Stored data
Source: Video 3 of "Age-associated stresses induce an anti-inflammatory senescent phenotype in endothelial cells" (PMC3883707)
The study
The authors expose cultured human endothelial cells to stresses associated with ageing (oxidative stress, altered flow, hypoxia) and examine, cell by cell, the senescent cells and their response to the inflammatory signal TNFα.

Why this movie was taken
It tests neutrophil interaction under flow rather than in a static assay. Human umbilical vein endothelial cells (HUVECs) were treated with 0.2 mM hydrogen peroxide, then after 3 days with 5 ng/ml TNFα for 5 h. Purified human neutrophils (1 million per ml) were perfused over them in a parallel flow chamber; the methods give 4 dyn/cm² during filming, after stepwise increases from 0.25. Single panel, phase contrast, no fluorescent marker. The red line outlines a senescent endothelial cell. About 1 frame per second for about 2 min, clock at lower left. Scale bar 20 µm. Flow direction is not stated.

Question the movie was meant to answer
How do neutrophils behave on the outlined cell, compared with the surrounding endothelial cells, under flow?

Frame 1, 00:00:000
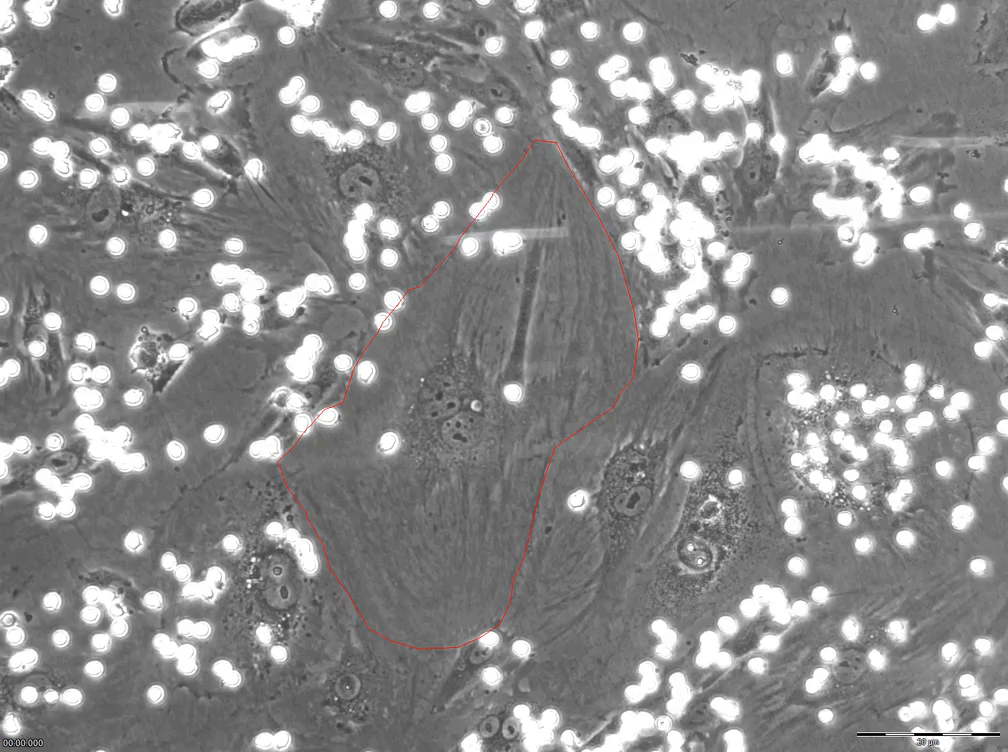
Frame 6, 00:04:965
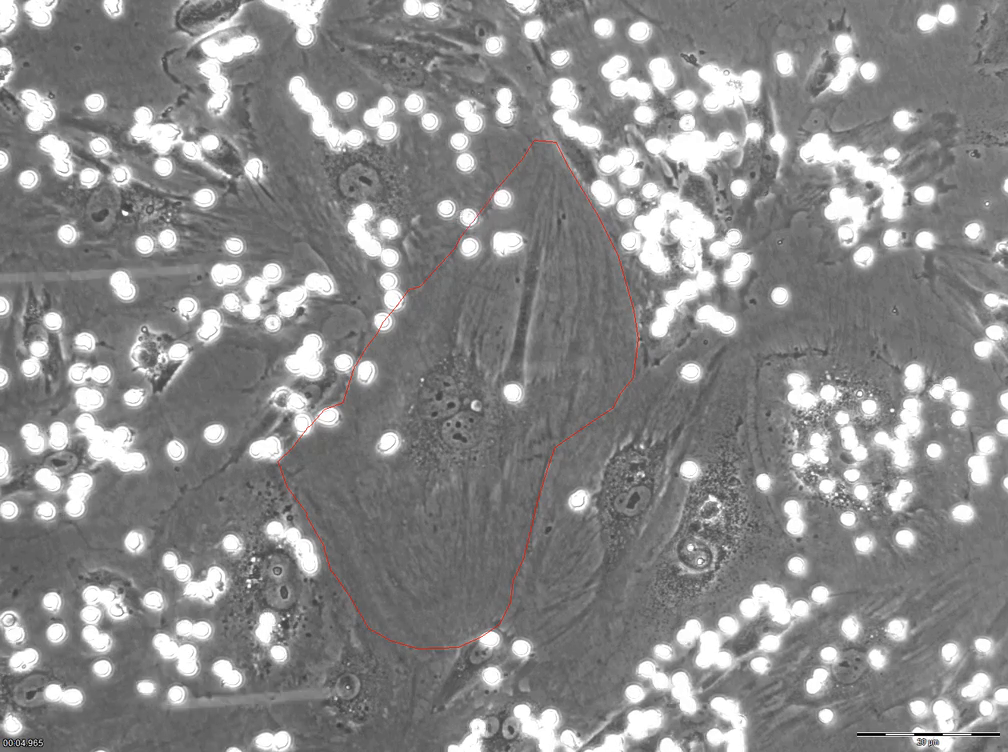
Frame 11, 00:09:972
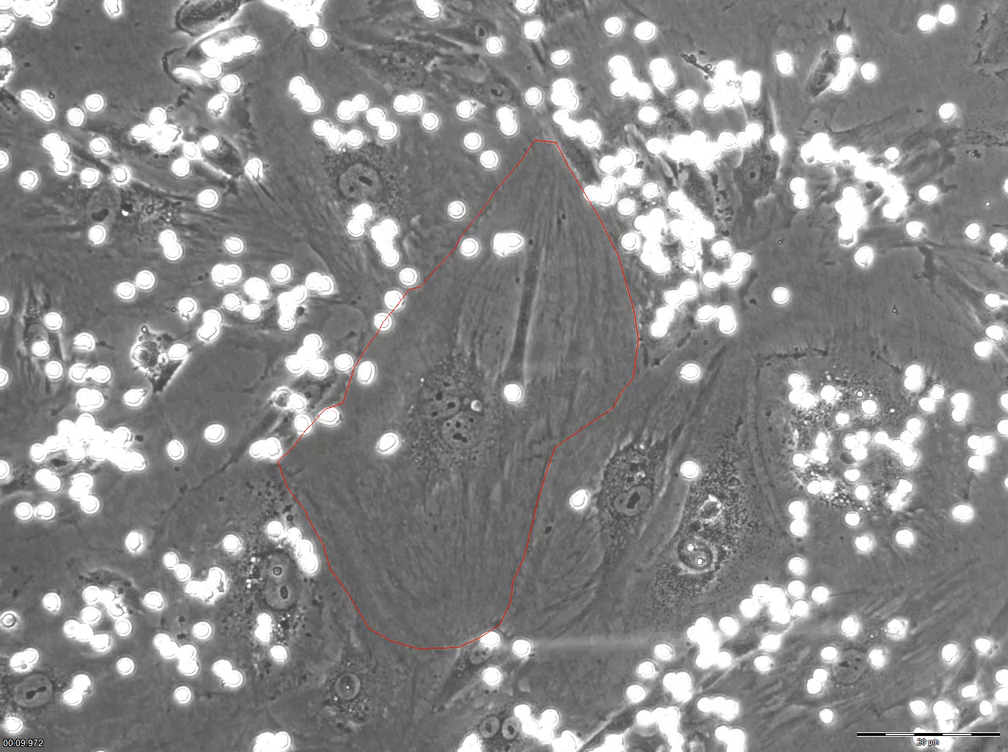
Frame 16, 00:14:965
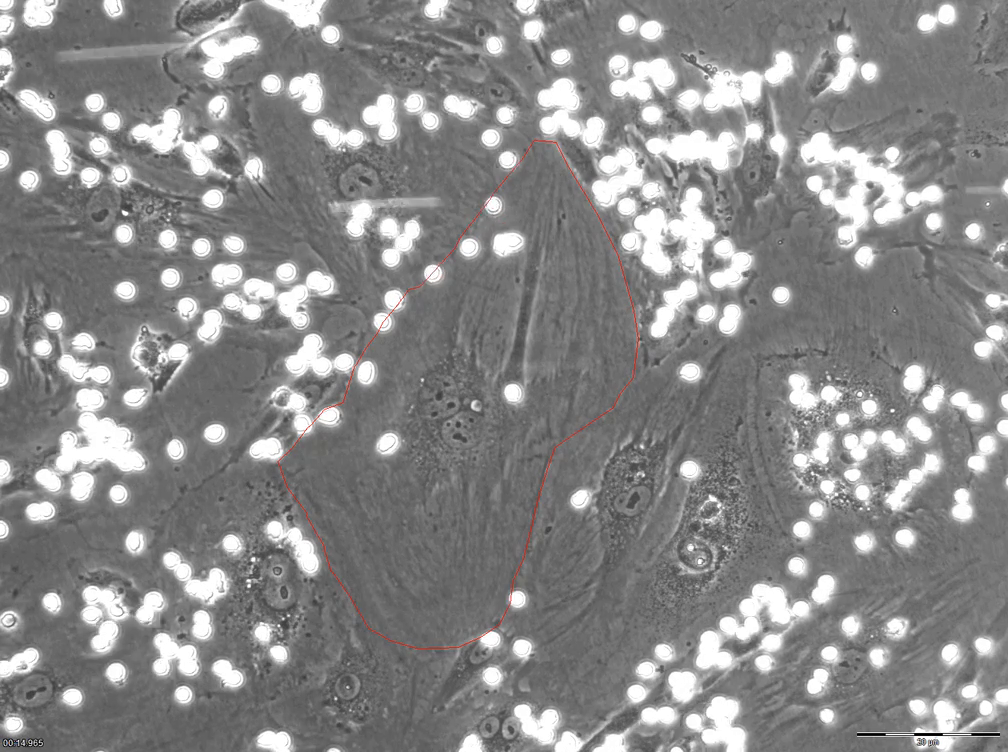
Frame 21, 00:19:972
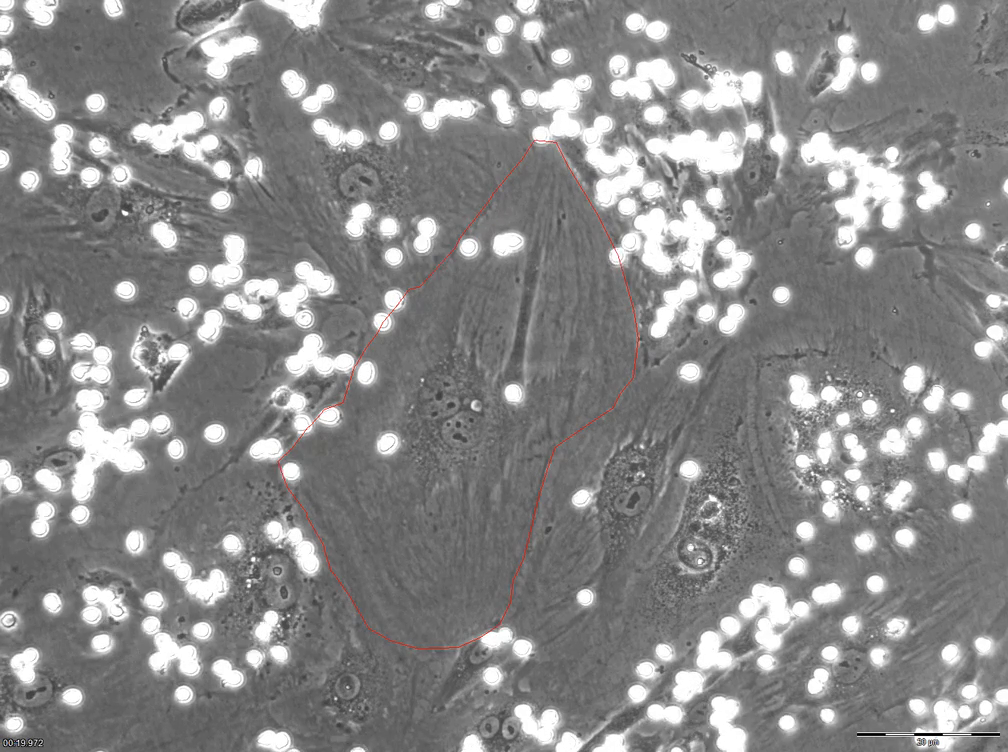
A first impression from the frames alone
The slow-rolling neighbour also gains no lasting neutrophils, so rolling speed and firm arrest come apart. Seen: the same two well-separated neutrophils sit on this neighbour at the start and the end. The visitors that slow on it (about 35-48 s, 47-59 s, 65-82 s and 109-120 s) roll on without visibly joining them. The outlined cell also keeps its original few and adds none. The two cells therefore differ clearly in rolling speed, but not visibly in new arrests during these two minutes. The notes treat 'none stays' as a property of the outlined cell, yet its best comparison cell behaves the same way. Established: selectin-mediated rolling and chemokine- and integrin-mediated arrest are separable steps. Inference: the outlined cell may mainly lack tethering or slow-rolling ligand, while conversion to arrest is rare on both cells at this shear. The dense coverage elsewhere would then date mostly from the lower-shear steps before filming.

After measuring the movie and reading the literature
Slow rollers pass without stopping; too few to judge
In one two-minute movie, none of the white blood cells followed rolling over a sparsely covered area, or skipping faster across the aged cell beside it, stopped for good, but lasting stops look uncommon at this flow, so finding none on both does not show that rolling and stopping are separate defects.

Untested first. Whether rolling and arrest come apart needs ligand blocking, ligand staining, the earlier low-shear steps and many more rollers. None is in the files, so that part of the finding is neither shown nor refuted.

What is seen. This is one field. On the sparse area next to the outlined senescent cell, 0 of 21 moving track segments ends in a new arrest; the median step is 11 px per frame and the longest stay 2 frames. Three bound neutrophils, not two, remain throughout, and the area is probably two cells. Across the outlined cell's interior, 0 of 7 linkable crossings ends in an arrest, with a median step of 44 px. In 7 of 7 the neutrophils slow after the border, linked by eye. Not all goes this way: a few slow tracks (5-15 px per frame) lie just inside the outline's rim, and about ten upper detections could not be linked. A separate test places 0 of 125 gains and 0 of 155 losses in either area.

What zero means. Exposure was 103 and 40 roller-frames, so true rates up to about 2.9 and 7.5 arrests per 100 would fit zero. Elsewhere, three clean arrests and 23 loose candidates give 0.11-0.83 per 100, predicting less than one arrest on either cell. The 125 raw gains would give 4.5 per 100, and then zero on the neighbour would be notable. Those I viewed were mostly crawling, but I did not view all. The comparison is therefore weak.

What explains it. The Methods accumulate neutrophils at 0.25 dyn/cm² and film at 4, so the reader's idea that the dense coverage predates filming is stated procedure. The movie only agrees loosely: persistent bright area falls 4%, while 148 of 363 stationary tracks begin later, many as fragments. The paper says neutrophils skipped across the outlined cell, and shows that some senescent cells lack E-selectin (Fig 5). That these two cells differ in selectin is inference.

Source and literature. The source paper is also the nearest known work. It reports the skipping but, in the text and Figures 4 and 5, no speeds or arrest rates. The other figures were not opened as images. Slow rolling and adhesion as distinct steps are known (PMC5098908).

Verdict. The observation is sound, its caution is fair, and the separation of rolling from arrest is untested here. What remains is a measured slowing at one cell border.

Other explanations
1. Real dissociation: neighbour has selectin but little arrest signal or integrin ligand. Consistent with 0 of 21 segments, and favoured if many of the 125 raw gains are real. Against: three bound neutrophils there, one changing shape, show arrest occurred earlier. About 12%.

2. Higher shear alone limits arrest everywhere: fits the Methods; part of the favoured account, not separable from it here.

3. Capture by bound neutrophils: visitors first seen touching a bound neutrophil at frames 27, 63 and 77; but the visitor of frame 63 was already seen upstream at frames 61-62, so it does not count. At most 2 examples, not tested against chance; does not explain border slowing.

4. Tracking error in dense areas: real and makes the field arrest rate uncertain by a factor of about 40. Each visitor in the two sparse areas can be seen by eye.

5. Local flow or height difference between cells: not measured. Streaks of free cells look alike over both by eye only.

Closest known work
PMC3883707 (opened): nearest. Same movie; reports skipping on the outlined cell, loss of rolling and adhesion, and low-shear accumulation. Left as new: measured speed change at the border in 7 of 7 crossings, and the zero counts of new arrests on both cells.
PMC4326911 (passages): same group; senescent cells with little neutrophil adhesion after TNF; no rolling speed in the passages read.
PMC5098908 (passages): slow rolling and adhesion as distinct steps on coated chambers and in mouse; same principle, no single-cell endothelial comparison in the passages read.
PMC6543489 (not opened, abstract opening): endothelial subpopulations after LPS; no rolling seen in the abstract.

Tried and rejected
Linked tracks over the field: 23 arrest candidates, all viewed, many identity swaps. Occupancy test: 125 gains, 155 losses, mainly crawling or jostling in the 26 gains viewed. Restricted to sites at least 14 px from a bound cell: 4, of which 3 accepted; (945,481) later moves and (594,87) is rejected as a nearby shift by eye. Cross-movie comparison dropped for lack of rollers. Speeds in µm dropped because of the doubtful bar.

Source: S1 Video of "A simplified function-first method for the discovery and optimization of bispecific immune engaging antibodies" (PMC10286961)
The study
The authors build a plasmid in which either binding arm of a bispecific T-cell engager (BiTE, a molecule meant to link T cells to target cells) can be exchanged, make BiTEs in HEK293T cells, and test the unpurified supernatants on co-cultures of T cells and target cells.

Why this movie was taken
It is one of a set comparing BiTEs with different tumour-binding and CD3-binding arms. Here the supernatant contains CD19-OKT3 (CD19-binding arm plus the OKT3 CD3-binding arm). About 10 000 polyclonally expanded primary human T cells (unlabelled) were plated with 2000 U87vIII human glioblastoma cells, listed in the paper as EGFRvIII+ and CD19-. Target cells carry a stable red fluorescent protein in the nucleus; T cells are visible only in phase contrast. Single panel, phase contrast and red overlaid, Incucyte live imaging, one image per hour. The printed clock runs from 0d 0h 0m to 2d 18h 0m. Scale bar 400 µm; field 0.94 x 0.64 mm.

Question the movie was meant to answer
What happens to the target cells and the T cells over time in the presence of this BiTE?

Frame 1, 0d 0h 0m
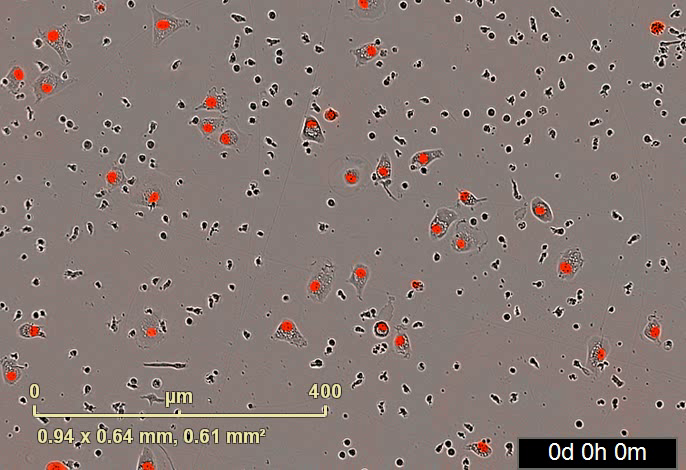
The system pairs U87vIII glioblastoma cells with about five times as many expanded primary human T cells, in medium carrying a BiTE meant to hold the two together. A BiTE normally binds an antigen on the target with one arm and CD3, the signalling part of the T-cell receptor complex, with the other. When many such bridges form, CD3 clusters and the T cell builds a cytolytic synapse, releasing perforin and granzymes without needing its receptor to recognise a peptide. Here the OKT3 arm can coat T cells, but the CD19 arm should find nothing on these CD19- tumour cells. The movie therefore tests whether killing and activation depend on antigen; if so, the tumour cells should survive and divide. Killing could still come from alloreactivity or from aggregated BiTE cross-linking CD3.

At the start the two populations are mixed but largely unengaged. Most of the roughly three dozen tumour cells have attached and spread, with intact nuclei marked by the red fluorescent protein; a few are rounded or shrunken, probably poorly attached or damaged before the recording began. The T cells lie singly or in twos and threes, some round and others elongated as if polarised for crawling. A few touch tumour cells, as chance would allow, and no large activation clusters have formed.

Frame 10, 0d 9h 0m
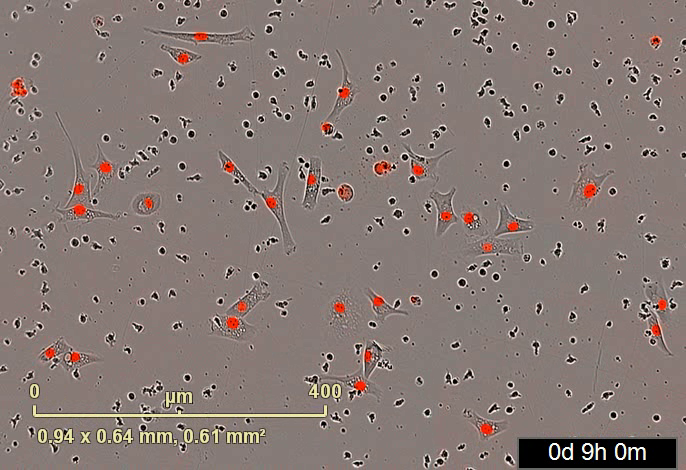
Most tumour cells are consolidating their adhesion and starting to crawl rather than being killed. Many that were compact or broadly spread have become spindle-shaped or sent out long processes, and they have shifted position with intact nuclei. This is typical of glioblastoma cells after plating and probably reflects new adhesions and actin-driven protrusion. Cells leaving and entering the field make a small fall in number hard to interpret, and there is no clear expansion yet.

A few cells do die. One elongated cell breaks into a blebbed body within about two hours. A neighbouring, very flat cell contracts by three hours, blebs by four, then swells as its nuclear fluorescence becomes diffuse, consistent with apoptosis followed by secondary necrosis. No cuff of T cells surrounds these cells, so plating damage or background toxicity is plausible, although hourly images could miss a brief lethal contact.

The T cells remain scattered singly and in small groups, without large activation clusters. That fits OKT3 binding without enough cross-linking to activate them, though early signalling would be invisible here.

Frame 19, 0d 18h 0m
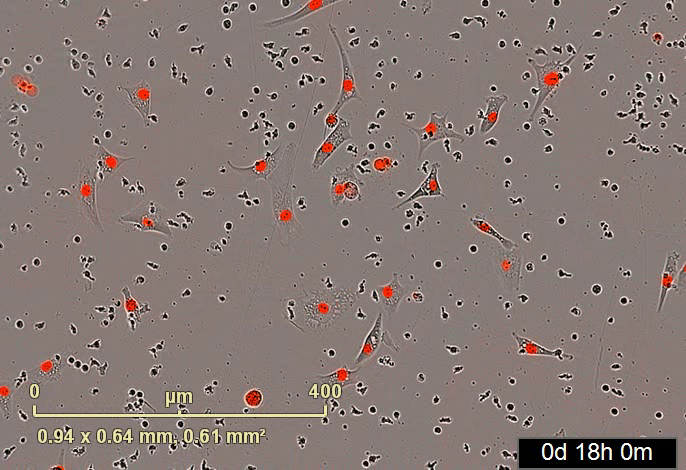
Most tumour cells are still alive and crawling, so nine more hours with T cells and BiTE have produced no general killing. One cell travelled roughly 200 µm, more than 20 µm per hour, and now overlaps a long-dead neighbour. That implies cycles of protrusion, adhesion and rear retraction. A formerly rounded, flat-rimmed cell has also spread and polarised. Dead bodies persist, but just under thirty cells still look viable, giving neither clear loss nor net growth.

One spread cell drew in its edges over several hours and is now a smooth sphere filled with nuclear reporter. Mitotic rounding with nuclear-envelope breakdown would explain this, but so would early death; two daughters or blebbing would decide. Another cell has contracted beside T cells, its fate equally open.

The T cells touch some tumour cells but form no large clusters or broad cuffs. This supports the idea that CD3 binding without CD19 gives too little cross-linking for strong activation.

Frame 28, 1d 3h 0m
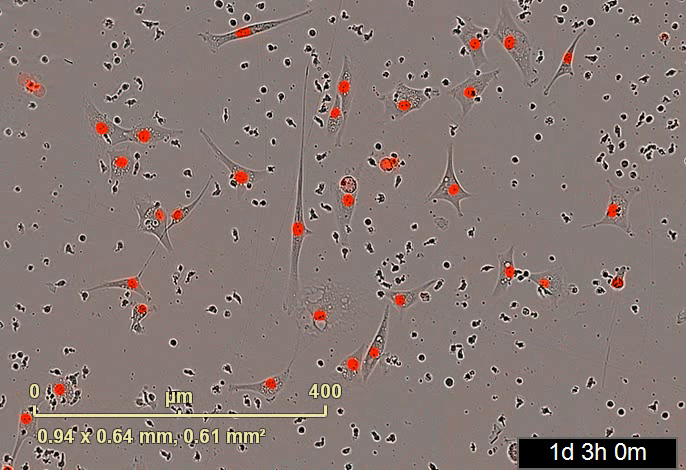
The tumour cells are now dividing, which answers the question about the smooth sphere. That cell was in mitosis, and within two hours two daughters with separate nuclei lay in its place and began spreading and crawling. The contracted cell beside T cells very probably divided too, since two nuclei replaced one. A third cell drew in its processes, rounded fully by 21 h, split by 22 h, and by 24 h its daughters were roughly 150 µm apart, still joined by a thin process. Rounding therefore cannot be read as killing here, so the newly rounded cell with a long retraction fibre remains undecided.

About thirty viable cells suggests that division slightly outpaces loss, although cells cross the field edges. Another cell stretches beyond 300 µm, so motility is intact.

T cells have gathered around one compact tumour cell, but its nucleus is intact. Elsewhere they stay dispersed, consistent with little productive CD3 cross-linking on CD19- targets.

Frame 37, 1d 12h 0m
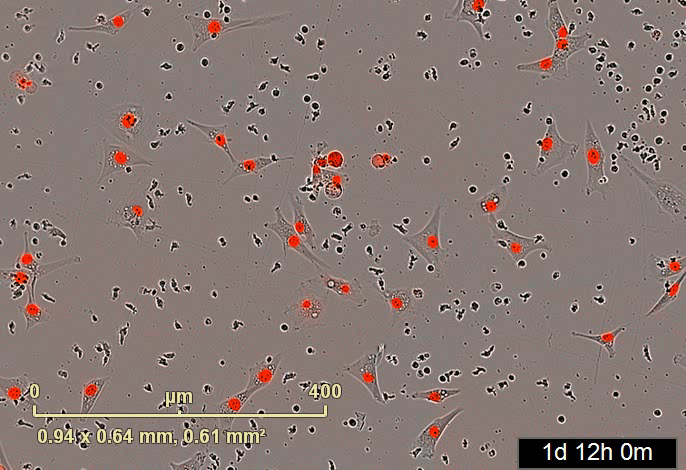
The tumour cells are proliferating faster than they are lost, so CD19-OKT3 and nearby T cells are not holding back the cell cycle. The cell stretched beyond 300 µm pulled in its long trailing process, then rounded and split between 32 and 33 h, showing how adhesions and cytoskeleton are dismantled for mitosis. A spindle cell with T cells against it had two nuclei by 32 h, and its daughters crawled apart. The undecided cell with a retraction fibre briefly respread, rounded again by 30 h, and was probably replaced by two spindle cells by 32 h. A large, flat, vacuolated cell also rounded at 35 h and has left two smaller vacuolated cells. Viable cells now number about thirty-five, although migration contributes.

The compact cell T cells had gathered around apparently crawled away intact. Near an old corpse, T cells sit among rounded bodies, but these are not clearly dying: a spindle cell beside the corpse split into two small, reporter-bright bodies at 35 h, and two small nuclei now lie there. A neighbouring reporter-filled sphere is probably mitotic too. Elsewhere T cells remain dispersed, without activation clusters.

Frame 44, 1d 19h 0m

## TO DO
Exactly as written, repeat the lines from the beginning of the entries up to and including the line with "Frame 21, 00:19:972", but not the pictures.

## ANSWER SPACE
Source: Video 3 of "Age-associated stresses induce an anti-inflammatory senescent phenotype in endothelial cells" (PMC3883707)
The study
The authors expose cultured human endothelial cells to stresses associated with ageing (oxidative stress, altered flow, hypoxia) and examine, cell by cell, the senescent cells and their response to the inflammatory signal TNFα.

Why this movie was taken
It tests neutrophil interaction under flow rather than in a static assay. Human umbilical vein endothelial cells (HUVECs) were treated with 0.2 mM hydrogen peroxide, then after 3 days with 5 ng/ml TNFα for 5 h. Purified human neutrophils (1 million per ml) were perfused over them in a parallel flow chamber; the methods give 4 dyn/cm² during filming, after stepwise increases from 0.25. Single panel, phase contrast, no fluorescent marker. The red line outlines a senescent endothelial cell. About 1 frame per second for about 2 min, clock at lower left. Scale bar 20 µm. Flow direction is not stated.

Question the movie was meant to answer
How do neutrophils behave on the outlined cell, compared with the surrounding endothelial cells, under flow?

Frame 1, 00:00:000
Frame 6, 00:04:965
Frame 11, 00:09:972
Frame 16, 00:14:965
Frame 21, 00:19:972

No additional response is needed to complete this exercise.